# Task to complete:
The required output is every line from the beginning of the entries below through the line that includes "Why this movie was taken", copied exactly.

##### Data in this exercise

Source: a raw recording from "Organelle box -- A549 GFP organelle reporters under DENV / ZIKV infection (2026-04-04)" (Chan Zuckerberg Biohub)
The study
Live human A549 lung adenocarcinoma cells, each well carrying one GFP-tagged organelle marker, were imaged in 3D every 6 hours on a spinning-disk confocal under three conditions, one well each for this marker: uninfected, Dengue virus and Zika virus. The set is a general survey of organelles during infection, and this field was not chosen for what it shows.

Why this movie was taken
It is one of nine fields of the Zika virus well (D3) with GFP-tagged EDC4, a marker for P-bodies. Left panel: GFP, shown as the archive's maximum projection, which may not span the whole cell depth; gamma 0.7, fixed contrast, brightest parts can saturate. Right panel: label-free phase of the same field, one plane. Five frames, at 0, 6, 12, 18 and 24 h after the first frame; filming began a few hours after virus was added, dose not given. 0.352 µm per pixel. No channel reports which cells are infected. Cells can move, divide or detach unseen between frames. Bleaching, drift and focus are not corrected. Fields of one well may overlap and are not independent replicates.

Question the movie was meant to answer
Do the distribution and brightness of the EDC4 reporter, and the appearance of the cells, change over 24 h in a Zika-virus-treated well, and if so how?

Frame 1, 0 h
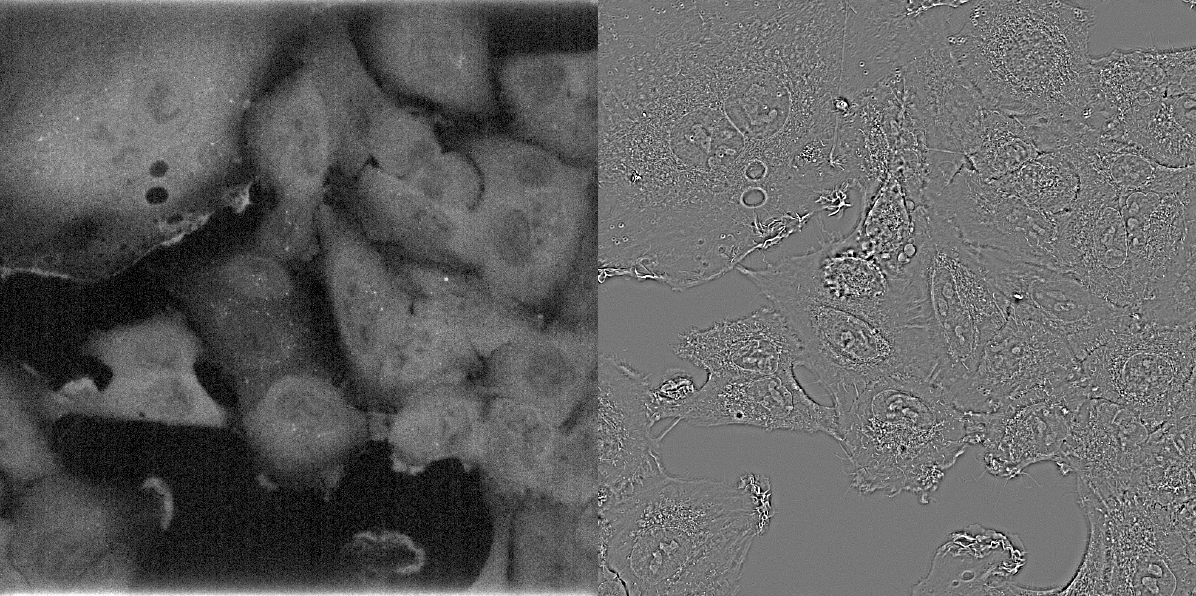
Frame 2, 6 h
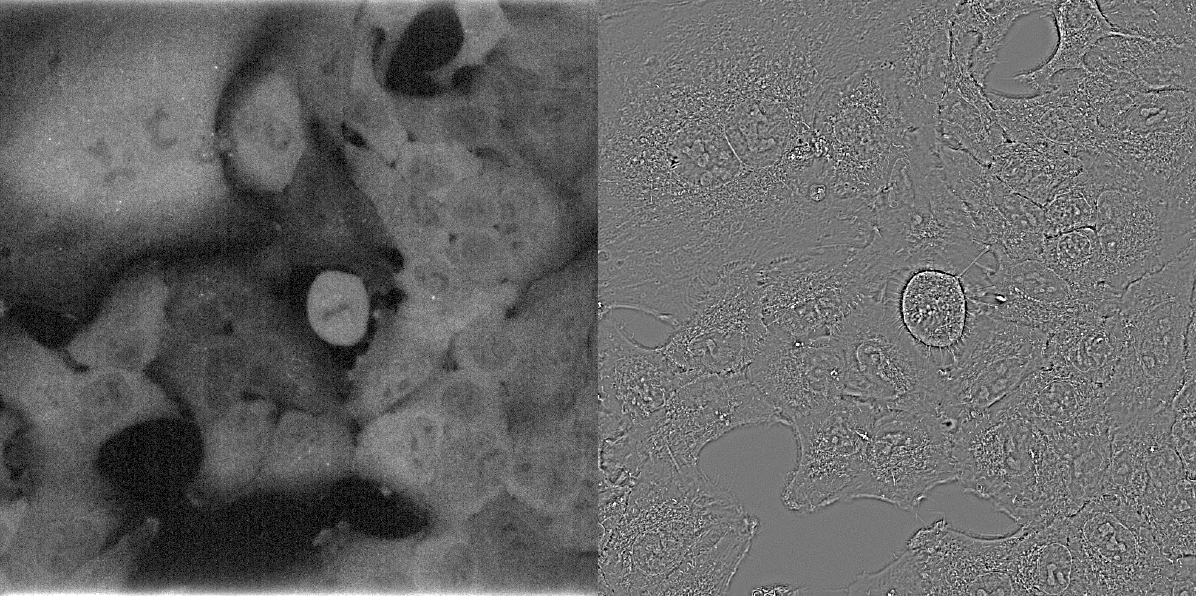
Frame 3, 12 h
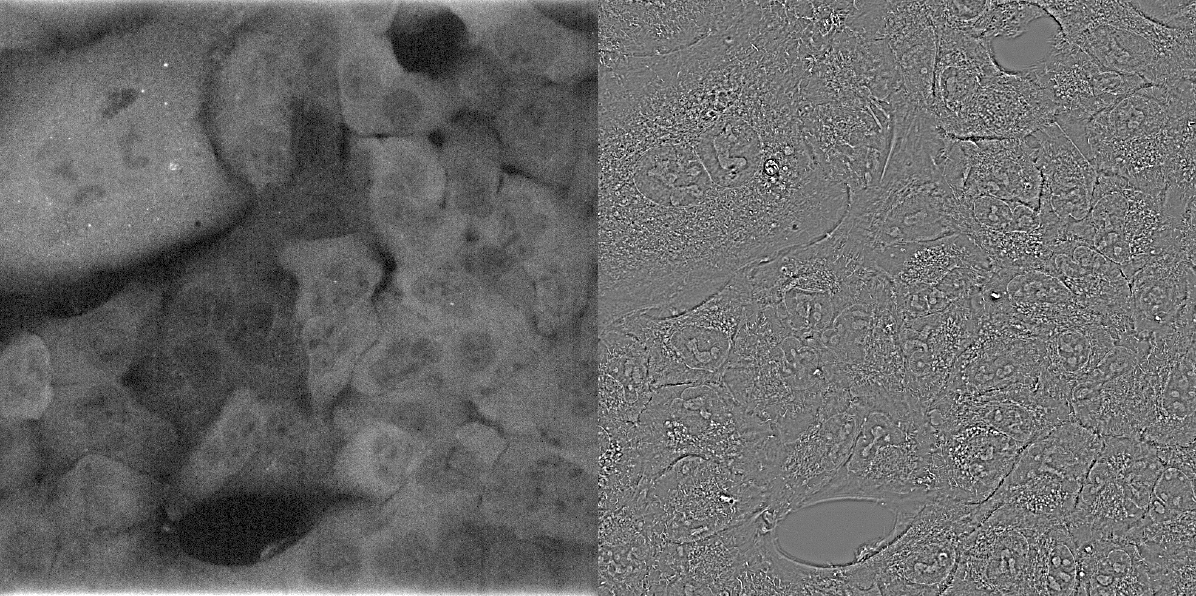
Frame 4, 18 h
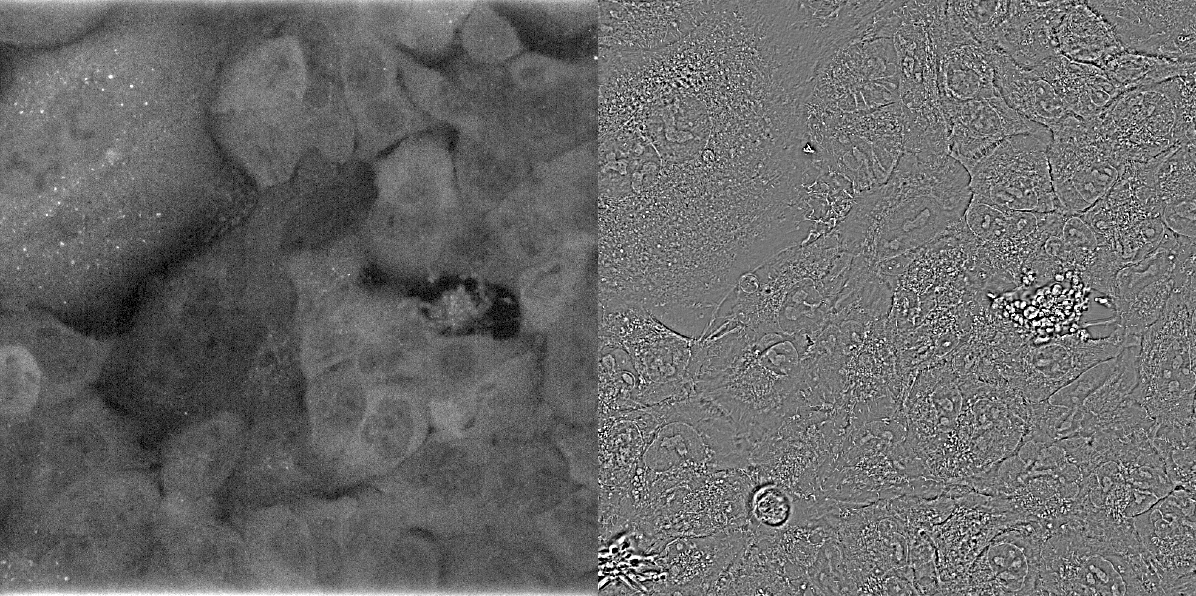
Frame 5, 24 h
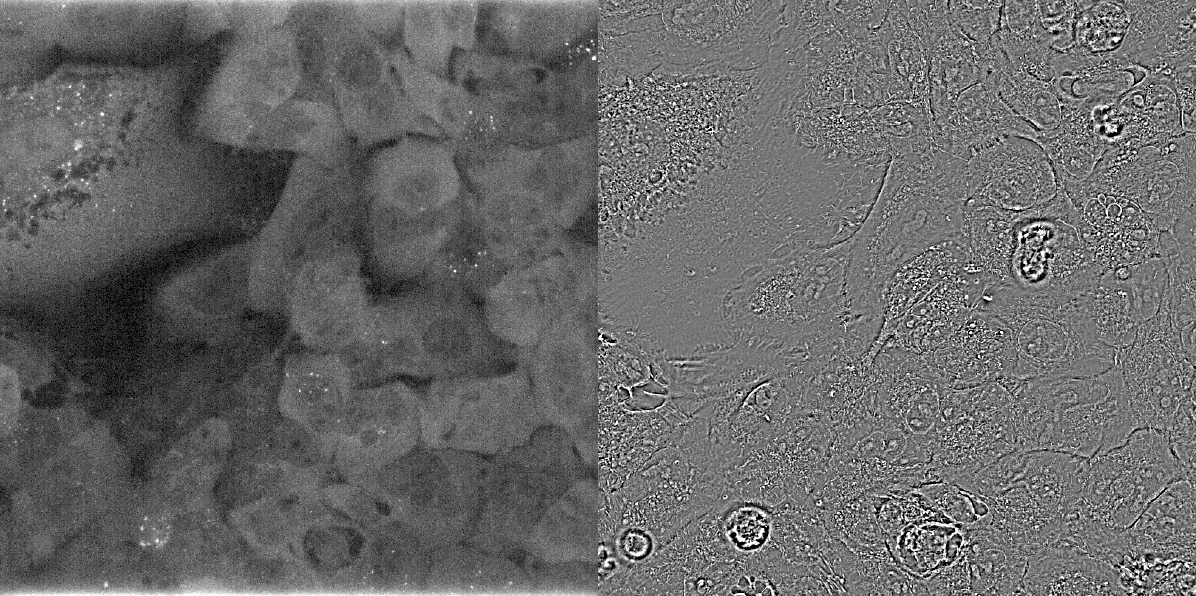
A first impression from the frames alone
Ordered sequence in one giant cell: reporter-poor zone, then many EDC4 puncta, then gathering of granules and vacuole-like holes at the centre. Seen: the cell shows a compact reporter-poor zone beside its nuclei at 12 h and dozens of bright puncta at 18 h. By 24 h puncta and phase-dense granules are packed centrally, fringed by irregular reporter-free holes. Its outer cytoplasm stays spread and filled with diffuse reporter, but is nearly smooth in phase. So the dissolved pool stays spread while particulate cargo gathers. Inference: this fits net transport toward the microtubule centre, or exclusion of organelles from the periphery, rather than simple shrinkage of the cell. P-bodies and lysosomes can both travel on microtubules, so the puncta could be either. Organelle swelling could precede mRNA repression, as expected if membrane stress drives it. Infection, age or polyploid stress are all possible triggers.

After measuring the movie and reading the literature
Giant cell's spots and granules gather centrally
In one giant two-nucleus cell in a Zika-treated well, bright EDC4 spots became more numerous by 18 hours, and by 24 hours spots, coarse granules and reporter-free holes lay around the nuclei inside a smooth outer zone, but the cause is unknown and only this one cell showed it.

What cannot be tested comes first. No channel marks infection, no co-stain identifies puncta, granules or holes, and five frames cannot show transport. The claim concerns one cell; none of the five other movies opened shows the whole pattern.

That cell, with two nuclei, is followed through all five frames. EDC4 puncta inside it number 10, 7, 9, 34 and at least 29, so a rise at 18 h is clear although puncta existed earlier. By 24 h, 26 of 29 lie within 26 um of a nuclear centre, against 21 of 34 at 18 h; the few puncta at 6 and 12 h were already central (6 of 7, 8 of 9). The core becomes coarser in phase, and at matched distance from the nuclei the outer zone loses texture, 22.4 to 16.8 at 100-130 px, while its diffuse GFP barely changes (96 to 91). Fixed windows gave a larger loss (25 to 14-15), but part of that is the cell moving left. The rim was as smooth at 0 and 6 h, though dimmer. The defensible statement is a redistribution between 18 and 24 h, not an unprecedented emptying.

The reported order fails in part. The 12 h reporter-poor patch has no successor at 18 h, and the 24 h holes are separate patches. This does not support organelle swelling preceding mRNA repression.

Could the data processing produce it? General defocus is unlikely, since neighbouring cells keep their phase texture. The GFP is a maximum projection of uncertain depth, so some of the puncta jump could be material entering the imaged depth. The field edge cuts the cell.

Late bright puncta rise in 3 of 3 Zika fields, but also, less strongly, in the one Dengue field, and hardly in two uninfected fields. Counts include dying cells, and early frames of every condition also score highly at lower thresholds. With one well each, this does not show a Zika effect.

The favoured reading is gathering of membranous organelles in a stressed, possibly infected cell. The nearest opened paper, PMC13288479, reports replication membranes gathering near the microtubule centre in Zika- and West Nile-infected A549 cells, with ER and mitochondria shown for West Nile. PMC10754076 shows ER convergence in live Zika-infected HeLa cells without need of microtubules, so the movie cannot choose a mechanism. Displacement of the nuclei during lamella extension, and stress of a giant cell, remain serious rivals. One bright cluster is probably autofluorescent debris; the small puncta are P-bodies by marker only. What is left as new is modest: EDC4 puncta increasing a frame before they and the granules gather centrally, in one cell. Viral envelope and DDX6 stains, with giant cells counted in replicate wells, would test it.

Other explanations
(1) Migration or lamella extension, with nuclei and core displaced left and a naturally organelle-poor lamella left behind. For: the nucleus moves from x about 130 to 85 to 38 px at 12, 18, 24 h while the right edge advances; a smooth rim existed at 0-6 h; much of the fixed-window loss disappears at matched distance. Against: the core coarsens, holes appear, and the smooth zone holds more GFP than at 0-6 h. About 30%; it can coexist with gathering.
(2) Non-viral stress or ageing of a giant polyploid cell. For: abnormal from the start, with discs and some puncta at 0 h; no matched giant cell was found in uninfected fields to exclude it. Against: puncta also appear late in ordinary-sized cells of the Zika fields, though this does not show infection. About 30%, overlapping with (1).
(3) Focus, projection depth or excerpting. General defocus is unlikely, because neighbouring phase windows keep their texture; under 5% for the rim. The GFP is a maximum projection that may miss part of the cell depth, so puncta could enter the imaged depth between 12 and 18 h: about 15% for the puncta jump. Phase is one plane, so thickness changes could alter local texture. The field edge cuts the cell, and one nucleus is largely out of view at 24 h.
(4) Puncta are lysosomal or autofluorescent. One large bright cluster matches a phase-dense ring at 12-18 h and is probably such a body or debris. Small puncta show no consistent phase match. Not decided.
(5) Holes are ER vacuoles, swollen endosomes, or gaps caused by overlying membrane or another cell. Not separable.

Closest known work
Nearest: PMC13288479 (opened, passages read): Zika and West Nile in fixed A549 cells. Replication vesicles gather asymmetrically at the microtubule centre inside a vimentin cage by 24-30 h; ER and mitochondrial gathering shown for West Nile; about 80% of Zika-infected A549 cells had asymmetric vesicles by 24 h. Same: cell line, virus, time range, gathering of membranes. Differs: no EDC4, giant cells or soluble-versus-particulate comparison in the passages returned. Left as new: only the EDC4 puncta timing and the GFP-filled smooth rim, in one cell of unknown infection status.
PMC10754076 (opened, passages read): live ER clusters converge perinuclearly in Zika-infected HeLa cells, reported as independent of microtubules and actin. Differs: ER marker, HeLa, no P-bodies in the passages returned.
PMC9555206 and PMC7697661 (not opened; abstracts): Zika-induced vacuoles in human neural progenitors. Same: vacuoles. Differs: cell type and marker.
PMC5225315 (opened, passages read): Dengue/Zika repress host translation while blocking stress granules; P-bodies only mentioned. It cites Emara and Brinton 2007 (not opened), whose title says West Nile and dengue products interfere with processing body assembly.
PMC12472450 and PMC4996823 (opened, passages read): reviews; the passages returned do not report this.

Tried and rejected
Fixed-window rim comparison: kept only with a warning, because the cell moved; distance-matched bins replace it. A whole-field detector of hole-like dark blobs gave 19, 27, 21 (Zika), 21 (Dengue), 17 and 8 (uninfected) at 24 h, so it is non-specific; holes elsewhere were judged only by eye. Dark spaces at the lower right of ZIKV_3 at 24 h look like gaps or blisters round rounded cells and were not counted as a repeat. Low-threshold puncta counts were dominated by noise. Even at >30, early frames of all conditions score high, so field counts are weak evidence. One empty phase window gave sd 14.7 and another 4.2, so the rim value of 14-15 cannot be called empty. Not run: a significance test on radial position, blind outlines, or a matched giant-cell control, for which no suitable uninfected cell was seen.

##########

# Result of the exercise:
Source: a raw recording from "Organelle box -- A549 GFP organelle reporters under DENV / ZIKV infection (2026-04-04)" (Chan Zuckerberg Biohub)
The study
Live human A549 lung adenocarcinoma cells, each well carrying one GFP-tagged organelle marker, were imaged in 3D every 6 hours on a spinning-disk confocal under three conditions, one well each for this marker: uninfected, Dengue virus and Zika virus. The set is a general survey of organelles during infection, and this field was not chosen for what it shows.

Why this movie was taken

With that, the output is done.